During the Second World War Gimpel served in the French Resistance, for which he was awarded the Croix de Guerre, the Resistance Medal, and the Legion of Honour.

In 1987 Gimpel became a founding vice-president of the Society for the History of Mediaeval Technology and Science, the British affiliate of AVISTA, and the Association de Villard de Honnecourt. Gimpel believed that the basis of sustainable development in the developing world should be low-tech mediaeval machines that could be built, maintained, repaired, and replaced using local craftsmen and resources. He was also a founder of Models for Rural Development, part of the appropriate technology movement.

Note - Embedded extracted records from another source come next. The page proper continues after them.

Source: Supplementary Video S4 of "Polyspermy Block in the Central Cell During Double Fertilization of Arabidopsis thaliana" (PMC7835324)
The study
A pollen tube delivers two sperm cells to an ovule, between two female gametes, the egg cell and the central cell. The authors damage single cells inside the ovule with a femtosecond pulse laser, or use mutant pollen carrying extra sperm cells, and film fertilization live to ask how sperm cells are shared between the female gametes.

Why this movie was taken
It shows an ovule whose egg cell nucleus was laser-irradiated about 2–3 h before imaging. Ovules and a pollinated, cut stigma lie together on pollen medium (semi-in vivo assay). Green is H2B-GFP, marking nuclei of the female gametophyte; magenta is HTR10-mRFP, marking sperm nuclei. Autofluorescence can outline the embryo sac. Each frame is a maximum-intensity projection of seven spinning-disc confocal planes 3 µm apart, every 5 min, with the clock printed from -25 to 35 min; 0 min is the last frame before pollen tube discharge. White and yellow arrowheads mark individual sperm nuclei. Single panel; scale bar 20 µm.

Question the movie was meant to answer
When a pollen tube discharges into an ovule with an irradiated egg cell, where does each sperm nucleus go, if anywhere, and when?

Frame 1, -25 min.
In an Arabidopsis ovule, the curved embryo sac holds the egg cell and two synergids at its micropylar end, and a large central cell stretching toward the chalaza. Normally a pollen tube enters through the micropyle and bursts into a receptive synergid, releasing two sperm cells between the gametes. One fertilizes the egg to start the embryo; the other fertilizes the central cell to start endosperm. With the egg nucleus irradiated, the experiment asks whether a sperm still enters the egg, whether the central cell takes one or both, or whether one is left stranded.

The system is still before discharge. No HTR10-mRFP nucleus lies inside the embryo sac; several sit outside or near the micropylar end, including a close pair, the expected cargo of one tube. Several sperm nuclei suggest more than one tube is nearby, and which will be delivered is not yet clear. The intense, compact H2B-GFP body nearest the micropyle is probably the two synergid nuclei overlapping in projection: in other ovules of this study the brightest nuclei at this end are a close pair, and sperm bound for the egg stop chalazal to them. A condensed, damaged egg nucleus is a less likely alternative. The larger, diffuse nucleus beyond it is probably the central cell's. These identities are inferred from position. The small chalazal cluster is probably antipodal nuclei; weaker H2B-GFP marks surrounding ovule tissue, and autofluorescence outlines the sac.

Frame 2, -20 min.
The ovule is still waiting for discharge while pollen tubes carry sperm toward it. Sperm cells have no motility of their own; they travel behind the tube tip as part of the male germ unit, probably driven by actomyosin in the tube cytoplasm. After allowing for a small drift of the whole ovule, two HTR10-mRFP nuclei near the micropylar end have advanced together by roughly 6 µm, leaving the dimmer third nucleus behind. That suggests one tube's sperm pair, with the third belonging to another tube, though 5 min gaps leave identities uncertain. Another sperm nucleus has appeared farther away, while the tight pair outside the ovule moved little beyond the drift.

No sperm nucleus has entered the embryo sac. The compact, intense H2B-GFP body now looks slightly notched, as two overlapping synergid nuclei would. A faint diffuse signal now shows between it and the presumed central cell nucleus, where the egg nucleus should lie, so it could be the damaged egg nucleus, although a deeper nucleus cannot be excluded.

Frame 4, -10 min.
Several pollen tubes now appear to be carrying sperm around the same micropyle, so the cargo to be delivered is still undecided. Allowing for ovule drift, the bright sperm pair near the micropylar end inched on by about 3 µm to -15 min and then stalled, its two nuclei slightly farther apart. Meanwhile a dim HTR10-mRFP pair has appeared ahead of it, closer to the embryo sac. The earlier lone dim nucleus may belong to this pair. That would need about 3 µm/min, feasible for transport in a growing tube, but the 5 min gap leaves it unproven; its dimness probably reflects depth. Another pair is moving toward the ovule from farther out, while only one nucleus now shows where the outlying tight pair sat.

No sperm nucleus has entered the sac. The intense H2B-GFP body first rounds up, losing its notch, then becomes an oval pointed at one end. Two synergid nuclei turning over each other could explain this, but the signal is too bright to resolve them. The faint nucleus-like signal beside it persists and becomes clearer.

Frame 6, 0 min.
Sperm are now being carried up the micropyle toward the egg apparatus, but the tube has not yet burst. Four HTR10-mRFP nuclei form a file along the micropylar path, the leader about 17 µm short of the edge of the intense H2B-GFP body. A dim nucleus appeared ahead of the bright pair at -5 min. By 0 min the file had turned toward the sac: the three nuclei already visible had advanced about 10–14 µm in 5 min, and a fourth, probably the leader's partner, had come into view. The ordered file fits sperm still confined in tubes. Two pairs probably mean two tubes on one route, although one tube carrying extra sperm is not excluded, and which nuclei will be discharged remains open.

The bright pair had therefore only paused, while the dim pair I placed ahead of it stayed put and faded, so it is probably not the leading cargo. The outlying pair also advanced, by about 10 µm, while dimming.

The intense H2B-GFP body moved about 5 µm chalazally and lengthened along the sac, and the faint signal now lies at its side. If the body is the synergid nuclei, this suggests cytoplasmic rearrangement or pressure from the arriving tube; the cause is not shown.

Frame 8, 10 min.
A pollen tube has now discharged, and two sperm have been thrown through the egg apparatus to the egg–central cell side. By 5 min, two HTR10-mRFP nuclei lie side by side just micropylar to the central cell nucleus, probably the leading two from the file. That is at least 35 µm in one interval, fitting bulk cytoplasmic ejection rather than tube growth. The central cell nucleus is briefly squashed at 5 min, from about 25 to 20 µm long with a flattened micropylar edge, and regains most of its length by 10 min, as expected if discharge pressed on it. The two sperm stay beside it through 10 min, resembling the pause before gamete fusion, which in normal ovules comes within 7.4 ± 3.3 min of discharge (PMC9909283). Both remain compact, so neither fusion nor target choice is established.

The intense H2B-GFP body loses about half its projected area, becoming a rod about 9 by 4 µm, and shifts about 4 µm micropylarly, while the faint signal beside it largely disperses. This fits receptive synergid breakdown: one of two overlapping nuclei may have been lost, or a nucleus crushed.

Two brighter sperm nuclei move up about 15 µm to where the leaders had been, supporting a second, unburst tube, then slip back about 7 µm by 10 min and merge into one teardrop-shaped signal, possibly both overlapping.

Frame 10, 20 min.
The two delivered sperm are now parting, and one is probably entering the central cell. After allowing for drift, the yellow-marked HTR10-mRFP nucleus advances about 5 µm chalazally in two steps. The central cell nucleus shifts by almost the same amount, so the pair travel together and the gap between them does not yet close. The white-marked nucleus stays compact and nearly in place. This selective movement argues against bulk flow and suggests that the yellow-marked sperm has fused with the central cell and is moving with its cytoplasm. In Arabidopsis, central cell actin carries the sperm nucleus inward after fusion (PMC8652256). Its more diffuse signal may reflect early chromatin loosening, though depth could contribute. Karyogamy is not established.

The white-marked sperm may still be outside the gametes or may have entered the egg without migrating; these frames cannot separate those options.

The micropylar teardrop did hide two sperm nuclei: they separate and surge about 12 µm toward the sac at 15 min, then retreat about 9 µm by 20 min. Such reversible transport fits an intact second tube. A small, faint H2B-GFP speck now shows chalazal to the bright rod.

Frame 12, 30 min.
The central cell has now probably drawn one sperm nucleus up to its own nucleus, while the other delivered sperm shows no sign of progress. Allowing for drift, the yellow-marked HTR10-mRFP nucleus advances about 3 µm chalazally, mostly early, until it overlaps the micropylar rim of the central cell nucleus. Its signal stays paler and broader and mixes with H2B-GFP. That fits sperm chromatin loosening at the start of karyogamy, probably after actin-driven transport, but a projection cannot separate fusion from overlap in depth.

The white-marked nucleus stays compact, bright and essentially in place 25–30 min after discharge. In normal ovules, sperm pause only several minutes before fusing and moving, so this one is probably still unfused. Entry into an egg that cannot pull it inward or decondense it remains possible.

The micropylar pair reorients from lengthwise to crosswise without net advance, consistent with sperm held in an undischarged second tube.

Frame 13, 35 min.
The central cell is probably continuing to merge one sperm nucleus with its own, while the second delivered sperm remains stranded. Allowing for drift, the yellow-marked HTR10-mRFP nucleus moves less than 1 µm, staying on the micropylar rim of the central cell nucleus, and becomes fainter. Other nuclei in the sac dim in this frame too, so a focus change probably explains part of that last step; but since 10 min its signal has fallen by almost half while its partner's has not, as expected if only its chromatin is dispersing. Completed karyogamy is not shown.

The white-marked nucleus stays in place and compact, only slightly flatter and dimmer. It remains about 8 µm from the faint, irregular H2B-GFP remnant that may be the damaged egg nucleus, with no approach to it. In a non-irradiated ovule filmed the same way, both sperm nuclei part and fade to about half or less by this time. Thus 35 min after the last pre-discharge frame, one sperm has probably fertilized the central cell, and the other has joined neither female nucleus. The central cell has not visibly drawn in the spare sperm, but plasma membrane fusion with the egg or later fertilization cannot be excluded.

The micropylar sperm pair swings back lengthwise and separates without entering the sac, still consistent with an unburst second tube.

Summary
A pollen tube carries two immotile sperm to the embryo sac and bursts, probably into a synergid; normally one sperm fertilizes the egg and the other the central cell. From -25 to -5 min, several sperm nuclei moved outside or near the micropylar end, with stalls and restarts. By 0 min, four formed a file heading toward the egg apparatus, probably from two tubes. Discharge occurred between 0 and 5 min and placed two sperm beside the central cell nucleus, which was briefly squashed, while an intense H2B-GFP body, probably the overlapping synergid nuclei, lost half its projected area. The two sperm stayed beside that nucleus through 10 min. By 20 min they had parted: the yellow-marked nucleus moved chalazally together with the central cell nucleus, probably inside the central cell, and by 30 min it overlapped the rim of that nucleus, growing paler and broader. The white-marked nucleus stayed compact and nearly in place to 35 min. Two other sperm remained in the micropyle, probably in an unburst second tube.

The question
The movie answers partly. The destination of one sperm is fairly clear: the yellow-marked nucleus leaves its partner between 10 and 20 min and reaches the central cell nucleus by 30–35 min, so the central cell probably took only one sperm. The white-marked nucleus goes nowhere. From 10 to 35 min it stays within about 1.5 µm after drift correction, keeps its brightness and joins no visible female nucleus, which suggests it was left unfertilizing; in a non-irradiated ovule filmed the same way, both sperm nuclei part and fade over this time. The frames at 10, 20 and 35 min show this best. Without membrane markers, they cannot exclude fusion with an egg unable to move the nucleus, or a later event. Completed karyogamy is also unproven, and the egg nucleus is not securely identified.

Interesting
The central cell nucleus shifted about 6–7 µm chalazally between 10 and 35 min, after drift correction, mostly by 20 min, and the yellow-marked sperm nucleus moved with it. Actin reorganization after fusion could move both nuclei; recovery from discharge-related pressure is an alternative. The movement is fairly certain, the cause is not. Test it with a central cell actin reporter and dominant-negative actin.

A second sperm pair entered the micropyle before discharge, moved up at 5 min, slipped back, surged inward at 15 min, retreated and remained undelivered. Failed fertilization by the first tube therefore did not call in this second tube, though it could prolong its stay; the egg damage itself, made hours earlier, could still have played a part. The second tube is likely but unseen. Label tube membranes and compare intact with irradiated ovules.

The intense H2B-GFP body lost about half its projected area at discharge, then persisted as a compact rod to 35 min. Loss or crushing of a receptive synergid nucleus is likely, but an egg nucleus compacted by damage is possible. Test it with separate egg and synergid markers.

Gimpel and his wife Catherine maintained a salon in London in his later years.

==Works==

The Medieval Machine

Gimpel's published works include:

- The Medieval Machine: The Industrial Revolution of the Middle Ages (originally published in French as La Révolution industrielle du Moyen Âge, Éditions du Seuil, 1975; published in English by Victor Gollancz, 1976; 2nd edition Wildwood House, 1988)
- The Cathedral Builders (originally published in French as Les Bâtisseurs de cathédrales, Éditions du Seuil, 1958; published in English by Grove Press, 1961, translated by Carl F. Barnes, Jr.; reprinted, 1983, translated by Teresa Waugh)
- The Cult of Art: Against Art and Artists (originally published as Contre l'art et les artistes, Éditions du Seuil, 1969; published in English by Weidenfeld & Nicolson and by Stein & Day, 1969)
- The End of the Future: The Waning of the High-Tech World (originally published as La Fin de l'avenir: Le déclin technologique et la crise de l'Occident, Éditions du Seuil, 1992; published in English by the Adamantine Press in 1995, translated by Helen McPhail)

Novelist Ken Follett wrote that he was inspired and informed by Gimpel's work and later retained him as a consultant while writing The Pillars of the Earth.